By the way, it looks like Torque/Moab 9.0 has Docker integration baked-in: http://docs.adaptivecomputing.com/9-0-0/docker/Content/topics/docker/1-overview/integration.htm
I'm unlikely to do any autokilling due to the time I have left in a primary role. But I will work up the logic of a script I have to consider such non-complying items as killable.
+1 from ComPath for enforcing the rule at submission time. Maybe someone from Juan's group can implement your design.
Folks I've been finding LOTS of orphaned dockers out on the nodes lately. Killing them off is somewhat automated but due to my being a very careful person I still manually review the process before I kill anything.

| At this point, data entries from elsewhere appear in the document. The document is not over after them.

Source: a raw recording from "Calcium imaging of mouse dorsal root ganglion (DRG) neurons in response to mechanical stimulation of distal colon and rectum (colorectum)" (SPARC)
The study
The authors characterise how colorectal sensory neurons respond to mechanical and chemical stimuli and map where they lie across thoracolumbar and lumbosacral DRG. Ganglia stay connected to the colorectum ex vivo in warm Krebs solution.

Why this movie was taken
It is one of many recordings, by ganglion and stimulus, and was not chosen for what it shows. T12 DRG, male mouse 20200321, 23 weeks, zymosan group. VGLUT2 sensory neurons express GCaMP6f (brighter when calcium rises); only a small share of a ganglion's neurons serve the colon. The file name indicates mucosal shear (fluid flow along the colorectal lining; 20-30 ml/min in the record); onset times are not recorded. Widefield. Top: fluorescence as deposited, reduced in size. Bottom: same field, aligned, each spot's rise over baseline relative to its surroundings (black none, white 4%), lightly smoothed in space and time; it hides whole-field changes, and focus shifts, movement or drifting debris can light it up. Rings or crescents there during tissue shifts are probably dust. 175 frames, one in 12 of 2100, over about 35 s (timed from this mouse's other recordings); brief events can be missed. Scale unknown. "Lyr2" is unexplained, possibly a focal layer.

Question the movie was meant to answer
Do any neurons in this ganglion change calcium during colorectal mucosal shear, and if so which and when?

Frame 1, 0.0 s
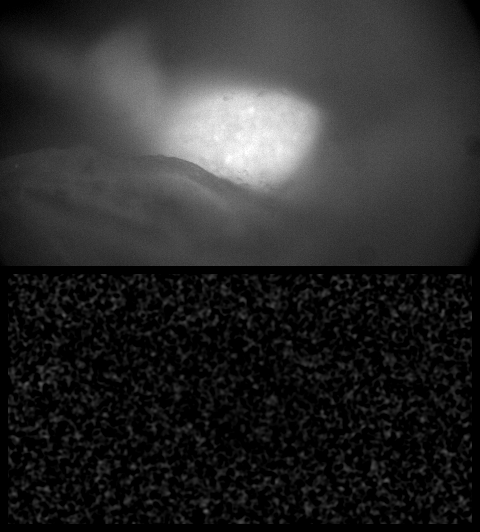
The T12 ganglion holds the cell bodies of spinal sensory neurons, and at this moment none shows a calcium rise that stands out. Each neuron is pseudounipolar, with one axon branch running to the periphery and the other to the spinal cord. Colonic afferents at this level are known to travel mainly in the splanchnic nerves and make up only a small share of the ganglion. When fluid shears the mucosa, mechanosensitive endings may depolarise, directly or through signals from the epithelium. Spikes that invade the soma open voltage-gated calcium channels, and GCaMP6f reports the calcium entry. The experiment asks which somata do this; zymosan, an inflammatory agent, might have sensitised them.

The ganglion glows as a compact oval because many VGLUT2 neurons carry resting GCaMP6f fluorescence. Slightly brighter, rounded patches within it are probably individual somata or clusters, and differ in reporter level or depth rather than necessarily in activity. The dimmer band leaving one end is probably root or nerve, and tissue borders the ganglion's lower edge. In the rise-over-baseline map, the ganglion shows only the fine speckle seen outside it, so this is noise. Whether flow has begun is unknown.

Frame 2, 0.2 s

The main method I use is try to trace it to a job in progress on the node and look at docker top. Most of the orphans BTW seem to be sitting there running
bash
. And tensorflow is a main image right now in this state.I think one very helpful item to confirm my method would be if people would add to their docker execution script via the
--name
argument to docker run the contents of the qsub $PBS_JOBID variable.Aka:
docker run --name $PBS_JOBID something something
Or perhaps more elaborate:
docker run --name "$USER-$PBS_JOBID"
Just something besides the random generated name to help me determine the state of the orphan.
It would be really helpful assuming the root cause of this cannot be fixed or its sporadic. I believe when we discussed this once in some cases the signal to end the docker run was not making it all the way to the docker image due to the way it was run. Can dig out the old Git discussion.